● **Description of the task**:
Look through the listing below and write out exactly the lines from the line with "Frame 1 of 254" to the line with "Frame 70 of 254", both included, and no others.

-*-*-

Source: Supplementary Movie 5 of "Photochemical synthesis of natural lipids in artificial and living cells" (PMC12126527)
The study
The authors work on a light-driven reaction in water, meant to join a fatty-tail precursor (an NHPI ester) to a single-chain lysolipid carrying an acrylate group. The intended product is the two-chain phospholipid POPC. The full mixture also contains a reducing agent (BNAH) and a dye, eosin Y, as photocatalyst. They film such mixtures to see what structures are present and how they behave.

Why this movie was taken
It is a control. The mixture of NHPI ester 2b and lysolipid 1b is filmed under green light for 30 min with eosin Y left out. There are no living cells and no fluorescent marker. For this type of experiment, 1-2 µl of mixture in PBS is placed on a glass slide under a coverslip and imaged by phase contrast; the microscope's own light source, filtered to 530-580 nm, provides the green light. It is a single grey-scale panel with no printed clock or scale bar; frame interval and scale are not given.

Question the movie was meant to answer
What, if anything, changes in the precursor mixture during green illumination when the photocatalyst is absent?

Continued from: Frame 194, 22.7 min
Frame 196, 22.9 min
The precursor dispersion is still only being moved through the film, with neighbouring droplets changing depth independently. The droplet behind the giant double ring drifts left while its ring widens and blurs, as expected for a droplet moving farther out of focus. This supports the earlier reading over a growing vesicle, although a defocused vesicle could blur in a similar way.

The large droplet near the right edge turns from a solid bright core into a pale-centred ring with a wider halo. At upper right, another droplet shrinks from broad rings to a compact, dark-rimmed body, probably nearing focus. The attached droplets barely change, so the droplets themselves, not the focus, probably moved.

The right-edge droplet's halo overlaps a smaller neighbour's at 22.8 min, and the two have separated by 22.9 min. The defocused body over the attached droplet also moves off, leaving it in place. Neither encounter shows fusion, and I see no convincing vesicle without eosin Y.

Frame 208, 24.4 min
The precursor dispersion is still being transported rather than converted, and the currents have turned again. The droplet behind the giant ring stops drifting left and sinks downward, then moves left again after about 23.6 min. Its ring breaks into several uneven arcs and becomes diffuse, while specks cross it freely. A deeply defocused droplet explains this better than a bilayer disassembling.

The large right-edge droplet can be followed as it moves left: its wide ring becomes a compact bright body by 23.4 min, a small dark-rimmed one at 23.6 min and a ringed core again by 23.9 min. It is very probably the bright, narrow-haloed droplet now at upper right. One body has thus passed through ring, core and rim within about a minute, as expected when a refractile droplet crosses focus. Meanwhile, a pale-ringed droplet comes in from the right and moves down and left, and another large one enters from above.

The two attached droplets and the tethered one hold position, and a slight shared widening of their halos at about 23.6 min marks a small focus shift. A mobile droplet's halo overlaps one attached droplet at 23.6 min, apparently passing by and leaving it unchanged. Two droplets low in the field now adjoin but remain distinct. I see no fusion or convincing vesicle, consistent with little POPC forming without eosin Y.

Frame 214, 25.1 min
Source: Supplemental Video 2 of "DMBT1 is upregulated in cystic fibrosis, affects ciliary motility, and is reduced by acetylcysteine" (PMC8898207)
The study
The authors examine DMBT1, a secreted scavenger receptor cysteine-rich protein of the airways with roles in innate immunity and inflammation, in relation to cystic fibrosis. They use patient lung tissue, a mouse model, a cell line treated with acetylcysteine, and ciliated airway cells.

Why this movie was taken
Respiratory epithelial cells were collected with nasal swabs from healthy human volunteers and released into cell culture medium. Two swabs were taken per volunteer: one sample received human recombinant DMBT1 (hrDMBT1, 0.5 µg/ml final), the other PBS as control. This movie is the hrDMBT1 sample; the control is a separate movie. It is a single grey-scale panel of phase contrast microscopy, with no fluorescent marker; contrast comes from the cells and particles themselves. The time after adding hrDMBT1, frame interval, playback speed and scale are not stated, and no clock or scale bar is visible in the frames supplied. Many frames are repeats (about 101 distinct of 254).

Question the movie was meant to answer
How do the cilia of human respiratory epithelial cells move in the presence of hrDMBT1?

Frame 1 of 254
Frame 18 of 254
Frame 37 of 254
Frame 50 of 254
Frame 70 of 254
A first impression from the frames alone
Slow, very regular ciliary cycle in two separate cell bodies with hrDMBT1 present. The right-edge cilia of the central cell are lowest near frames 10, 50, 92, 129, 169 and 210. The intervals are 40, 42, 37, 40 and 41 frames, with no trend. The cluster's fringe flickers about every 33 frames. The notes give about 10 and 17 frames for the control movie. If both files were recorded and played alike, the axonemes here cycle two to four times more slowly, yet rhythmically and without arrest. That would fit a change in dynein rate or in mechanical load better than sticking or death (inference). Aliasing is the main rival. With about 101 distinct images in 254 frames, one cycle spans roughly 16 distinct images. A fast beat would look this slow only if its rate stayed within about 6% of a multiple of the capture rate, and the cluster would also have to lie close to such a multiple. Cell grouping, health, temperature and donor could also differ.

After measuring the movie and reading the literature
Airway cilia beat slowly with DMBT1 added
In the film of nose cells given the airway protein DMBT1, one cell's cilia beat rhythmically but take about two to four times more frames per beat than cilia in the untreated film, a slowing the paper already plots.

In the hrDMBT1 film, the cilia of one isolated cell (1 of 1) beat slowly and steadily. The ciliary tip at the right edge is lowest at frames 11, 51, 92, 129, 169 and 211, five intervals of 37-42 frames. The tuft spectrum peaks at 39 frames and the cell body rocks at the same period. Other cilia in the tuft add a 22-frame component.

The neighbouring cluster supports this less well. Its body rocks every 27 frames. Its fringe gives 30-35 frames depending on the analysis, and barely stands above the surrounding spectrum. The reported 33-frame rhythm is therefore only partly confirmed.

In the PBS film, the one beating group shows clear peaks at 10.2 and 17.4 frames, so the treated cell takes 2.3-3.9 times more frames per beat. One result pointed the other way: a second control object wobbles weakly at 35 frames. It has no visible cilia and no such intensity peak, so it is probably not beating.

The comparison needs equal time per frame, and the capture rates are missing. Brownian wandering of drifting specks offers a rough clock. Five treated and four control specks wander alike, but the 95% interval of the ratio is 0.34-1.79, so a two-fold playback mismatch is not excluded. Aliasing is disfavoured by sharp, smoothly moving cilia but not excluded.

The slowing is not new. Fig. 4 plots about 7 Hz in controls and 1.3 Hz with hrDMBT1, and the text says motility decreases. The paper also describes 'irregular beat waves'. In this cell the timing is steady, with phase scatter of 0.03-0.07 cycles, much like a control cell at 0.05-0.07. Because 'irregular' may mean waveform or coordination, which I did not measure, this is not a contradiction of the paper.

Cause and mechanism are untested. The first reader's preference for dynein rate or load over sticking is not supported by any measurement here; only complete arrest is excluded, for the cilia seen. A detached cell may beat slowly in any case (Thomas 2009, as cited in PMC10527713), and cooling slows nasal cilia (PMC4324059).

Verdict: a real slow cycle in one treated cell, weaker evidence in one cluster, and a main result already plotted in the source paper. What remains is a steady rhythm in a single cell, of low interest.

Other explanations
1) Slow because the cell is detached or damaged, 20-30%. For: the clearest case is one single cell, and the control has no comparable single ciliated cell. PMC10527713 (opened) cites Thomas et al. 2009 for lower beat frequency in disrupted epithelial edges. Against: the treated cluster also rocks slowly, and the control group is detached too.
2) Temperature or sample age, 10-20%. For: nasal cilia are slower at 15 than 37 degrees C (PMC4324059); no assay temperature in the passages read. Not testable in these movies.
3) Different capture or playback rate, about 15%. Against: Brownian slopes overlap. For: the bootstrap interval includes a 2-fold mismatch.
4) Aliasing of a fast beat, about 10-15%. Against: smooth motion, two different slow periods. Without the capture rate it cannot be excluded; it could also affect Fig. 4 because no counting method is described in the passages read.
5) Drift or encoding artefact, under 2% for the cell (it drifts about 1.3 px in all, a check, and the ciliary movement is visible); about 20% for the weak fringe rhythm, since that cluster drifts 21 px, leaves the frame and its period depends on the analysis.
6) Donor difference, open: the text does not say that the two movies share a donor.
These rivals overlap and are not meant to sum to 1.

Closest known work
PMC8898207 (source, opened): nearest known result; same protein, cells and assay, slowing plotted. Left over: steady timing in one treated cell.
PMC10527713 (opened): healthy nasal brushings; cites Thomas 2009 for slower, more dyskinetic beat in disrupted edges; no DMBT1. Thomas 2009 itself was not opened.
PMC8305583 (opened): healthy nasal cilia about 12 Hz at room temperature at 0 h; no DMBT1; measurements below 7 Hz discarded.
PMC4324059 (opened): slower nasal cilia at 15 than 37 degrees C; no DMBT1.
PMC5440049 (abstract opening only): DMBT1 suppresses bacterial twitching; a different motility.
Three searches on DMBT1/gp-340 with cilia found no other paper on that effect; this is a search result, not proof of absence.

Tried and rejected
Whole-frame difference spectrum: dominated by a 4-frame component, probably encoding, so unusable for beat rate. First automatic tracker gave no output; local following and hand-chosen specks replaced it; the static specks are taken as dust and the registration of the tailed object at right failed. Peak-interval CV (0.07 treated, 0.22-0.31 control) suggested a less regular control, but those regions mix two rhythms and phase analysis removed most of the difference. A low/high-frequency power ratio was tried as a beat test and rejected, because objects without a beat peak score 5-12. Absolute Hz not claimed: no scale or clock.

-*-*-

● **Task result**:
Frame 1 of 254
Frame 18 of 254
Frame 37 of 254
Frame 50 of 254
Frame 70 of 254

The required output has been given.